WASHINGTON, December 3, 2024 – According to the latest edition of the World Bank’s International Debt Report, developing countries spent an unprecedented $1.4 trillion on servicing their external debt in 2023, with interest payments reaching their highest level in twenty years. Interest payments increased by nearly a third, totaling $406 billion, putting strain on budgets that could be allocated to critical areas such as health, education, and the environment.
The data reveals that financial pressure was most intense in the poorest and most vulnerable countries, those eligible for loans from the World Bank’s International Development Association (IDA). In 2023, these countries paid a record $96.2 billion to repay their external debt. While principal repayments decreased by nearly 8% to $61.6 billion, interest charges soared to an unprecedented level of $34.6 billion in 2023, four times higher than a decade ago. On average, interest payments from IDA countries now amount to nearly 6% of their export earnings, a proportion not seen since 1999 and reaching as high as 38% for some of them.
Due to tightening credit conditions, the World Bank and other multilateral institutions have become the main lifeline for the poorest economies. Since 2022, foreign private creditors have received nearly $13 billion more in debt repayments from public sector borrowers in IDA countries than they have disbursed in new financing. During the same period, the World Bank and other multilateral institutions injected nearly $51 billion more in 2022 and 2023 compared to debt service payments received. The World Bank financed a third of this amount, totaling $28.1 billion.
“Multilateral institutions have become the last resort for poor economies striving to balance debt payments with expenditures on health, education, and other development priorities,” explains Indermit Gill, Chief Economist and Senior Vice President of the World Bank.
“In heavily indebted poor countries, development multilateral banks now play the role of lender of last resort, a role for which they were not designed. This reflects a failing financing system: except for funds injected by the World Bank and other multilateral institutions, money is flowing out of poor economies when it should be flowing in.”
The COVID-19 pandemic has significantly increased the debt burden of all developing countries, and the subsequent surge in global interest rates has made it more difficult for many of them to recover. By the end of 2023, the total external debt of all low- and middle-income countries reached a record $8.8 trillion, an 8% increase from 2020. The percentage increase was twice as high for IDA-eligible countries, whose total external debt rose to $1.1 trillion, an increase of nearly 18%.
In 2023, foreign borrowing became much more expensive for all developing countries. Interest rates on loans from public creditors doubled and exceeded 4%, while rates applied by private creditors increased by over one point to reach 6%, their highest level in 15 years. Finally, while global interest rates have started to decline, they are expected to remain higher than the average prevailing during the decade before the pandemic.
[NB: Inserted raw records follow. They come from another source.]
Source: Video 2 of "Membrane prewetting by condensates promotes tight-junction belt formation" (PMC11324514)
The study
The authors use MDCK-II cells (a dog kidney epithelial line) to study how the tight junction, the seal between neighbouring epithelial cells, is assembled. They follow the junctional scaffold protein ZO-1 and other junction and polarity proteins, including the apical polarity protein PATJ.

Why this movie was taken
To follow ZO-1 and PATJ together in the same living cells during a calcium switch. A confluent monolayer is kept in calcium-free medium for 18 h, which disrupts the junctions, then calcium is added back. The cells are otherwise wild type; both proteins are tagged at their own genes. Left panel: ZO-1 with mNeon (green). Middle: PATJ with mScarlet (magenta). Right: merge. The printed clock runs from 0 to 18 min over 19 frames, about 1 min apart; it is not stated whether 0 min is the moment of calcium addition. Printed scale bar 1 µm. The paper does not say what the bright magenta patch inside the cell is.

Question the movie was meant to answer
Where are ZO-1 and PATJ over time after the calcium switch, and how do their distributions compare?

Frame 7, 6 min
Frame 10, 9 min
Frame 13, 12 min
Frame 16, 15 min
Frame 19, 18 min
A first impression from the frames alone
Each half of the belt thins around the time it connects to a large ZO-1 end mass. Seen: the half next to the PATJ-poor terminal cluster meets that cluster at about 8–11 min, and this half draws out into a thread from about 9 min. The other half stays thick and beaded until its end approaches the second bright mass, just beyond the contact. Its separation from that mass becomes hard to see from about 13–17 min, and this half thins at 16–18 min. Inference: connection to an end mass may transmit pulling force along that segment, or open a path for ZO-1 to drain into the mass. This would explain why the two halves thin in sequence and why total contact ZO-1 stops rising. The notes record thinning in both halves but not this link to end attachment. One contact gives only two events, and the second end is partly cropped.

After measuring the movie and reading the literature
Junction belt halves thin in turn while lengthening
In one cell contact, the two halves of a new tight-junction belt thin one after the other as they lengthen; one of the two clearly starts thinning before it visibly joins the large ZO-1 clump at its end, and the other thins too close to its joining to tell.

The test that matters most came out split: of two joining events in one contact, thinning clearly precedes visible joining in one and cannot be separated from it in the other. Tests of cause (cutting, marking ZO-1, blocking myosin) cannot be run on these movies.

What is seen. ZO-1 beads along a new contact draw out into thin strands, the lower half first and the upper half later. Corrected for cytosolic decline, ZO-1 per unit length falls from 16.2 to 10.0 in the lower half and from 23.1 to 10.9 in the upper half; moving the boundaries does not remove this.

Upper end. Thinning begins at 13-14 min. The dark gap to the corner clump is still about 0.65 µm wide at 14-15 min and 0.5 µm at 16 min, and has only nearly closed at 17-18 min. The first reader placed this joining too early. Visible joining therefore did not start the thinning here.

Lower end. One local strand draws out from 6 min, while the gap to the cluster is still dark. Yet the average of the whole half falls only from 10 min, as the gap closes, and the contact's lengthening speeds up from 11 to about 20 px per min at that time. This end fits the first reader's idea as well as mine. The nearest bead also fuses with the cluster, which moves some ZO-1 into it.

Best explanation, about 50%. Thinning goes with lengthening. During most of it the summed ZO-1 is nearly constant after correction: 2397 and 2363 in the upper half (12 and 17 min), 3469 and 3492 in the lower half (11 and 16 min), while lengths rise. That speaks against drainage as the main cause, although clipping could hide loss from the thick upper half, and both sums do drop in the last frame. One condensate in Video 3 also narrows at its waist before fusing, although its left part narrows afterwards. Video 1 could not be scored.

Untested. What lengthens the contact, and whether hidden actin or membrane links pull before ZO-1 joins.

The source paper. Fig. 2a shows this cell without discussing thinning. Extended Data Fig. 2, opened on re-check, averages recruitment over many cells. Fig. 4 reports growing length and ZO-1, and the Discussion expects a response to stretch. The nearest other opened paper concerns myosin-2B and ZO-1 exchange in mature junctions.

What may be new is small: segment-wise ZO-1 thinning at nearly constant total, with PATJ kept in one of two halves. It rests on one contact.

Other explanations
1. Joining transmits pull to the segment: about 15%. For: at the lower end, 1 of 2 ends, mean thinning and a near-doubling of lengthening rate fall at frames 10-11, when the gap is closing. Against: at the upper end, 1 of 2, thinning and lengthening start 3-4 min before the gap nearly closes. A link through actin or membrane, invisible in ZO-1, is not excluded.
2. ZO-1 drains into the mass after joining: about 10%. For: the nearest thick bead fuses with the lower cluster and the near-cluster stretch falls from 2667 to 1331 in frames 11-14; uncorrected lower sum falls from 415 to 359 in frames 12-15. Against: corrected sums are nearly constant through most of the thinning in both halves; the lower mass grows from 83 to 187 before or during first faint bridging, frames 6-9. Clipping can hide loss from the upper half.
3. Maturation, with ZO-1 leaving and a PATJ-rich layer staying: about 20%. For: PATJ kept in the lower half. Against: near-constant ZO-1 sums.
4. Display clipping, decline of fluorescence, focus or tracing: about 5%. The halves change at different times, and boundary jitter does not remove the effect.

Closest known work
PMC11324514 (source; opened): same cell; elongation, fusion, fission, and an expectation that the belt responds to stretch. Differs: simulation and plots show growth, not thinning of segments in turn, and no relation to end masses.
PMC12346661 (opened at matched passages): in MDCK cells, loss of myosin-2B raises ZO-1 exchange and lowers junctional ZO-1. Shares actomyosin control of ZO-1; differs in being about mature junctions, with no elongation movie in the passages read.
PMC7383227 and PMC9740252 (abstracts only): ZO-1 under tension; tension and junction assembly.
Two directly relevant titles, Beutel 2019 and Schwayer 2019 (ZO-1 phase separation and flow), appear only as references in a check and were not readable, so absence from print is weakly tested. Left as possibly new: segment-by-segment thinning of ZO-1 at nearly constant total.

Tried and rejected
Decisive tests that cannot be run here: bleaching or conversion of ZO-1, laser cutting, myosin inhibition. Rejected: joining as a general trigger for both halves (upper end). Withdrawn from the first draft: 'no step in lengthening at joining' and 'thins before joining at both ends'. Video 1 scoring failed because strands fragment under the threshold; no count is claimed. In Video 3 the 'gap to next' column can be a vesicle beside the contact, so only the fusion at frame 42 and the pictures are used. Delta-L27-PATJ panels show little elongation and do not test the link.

The International Debt Report presents key elements from the World Bank’s database on international debt statistics, the most comprehensive and transparent source of data on external debt of developing countries. It reflects increased efforts to ensure the accuracy of information on IDA countries’ debt, through reconciling data reported by these economies to the World Bank’s debtor reporting system with data provided by G7 and Paris Club creditors. This loan-by-loan reconciliation exercise resulted in a data concordance rate of 98%, reducing the margin of error from ten to just two points.
“Comprehensive data on government commitments can promote new investments, reduce corruption, and prevent costly debt crises,” says Haishan Fu, Chief Statistician of the World Bank and Director of the institution’s Development Data Group. “The World Bank has played a leading role in improving debt transparency worldwide, especially in IDA-eligible countries. In 2023, nearly 70% of these economies published public debt data, fully accessible on a government website, representing a 20-point increase from 2020. This is an encouraging sign for the future.”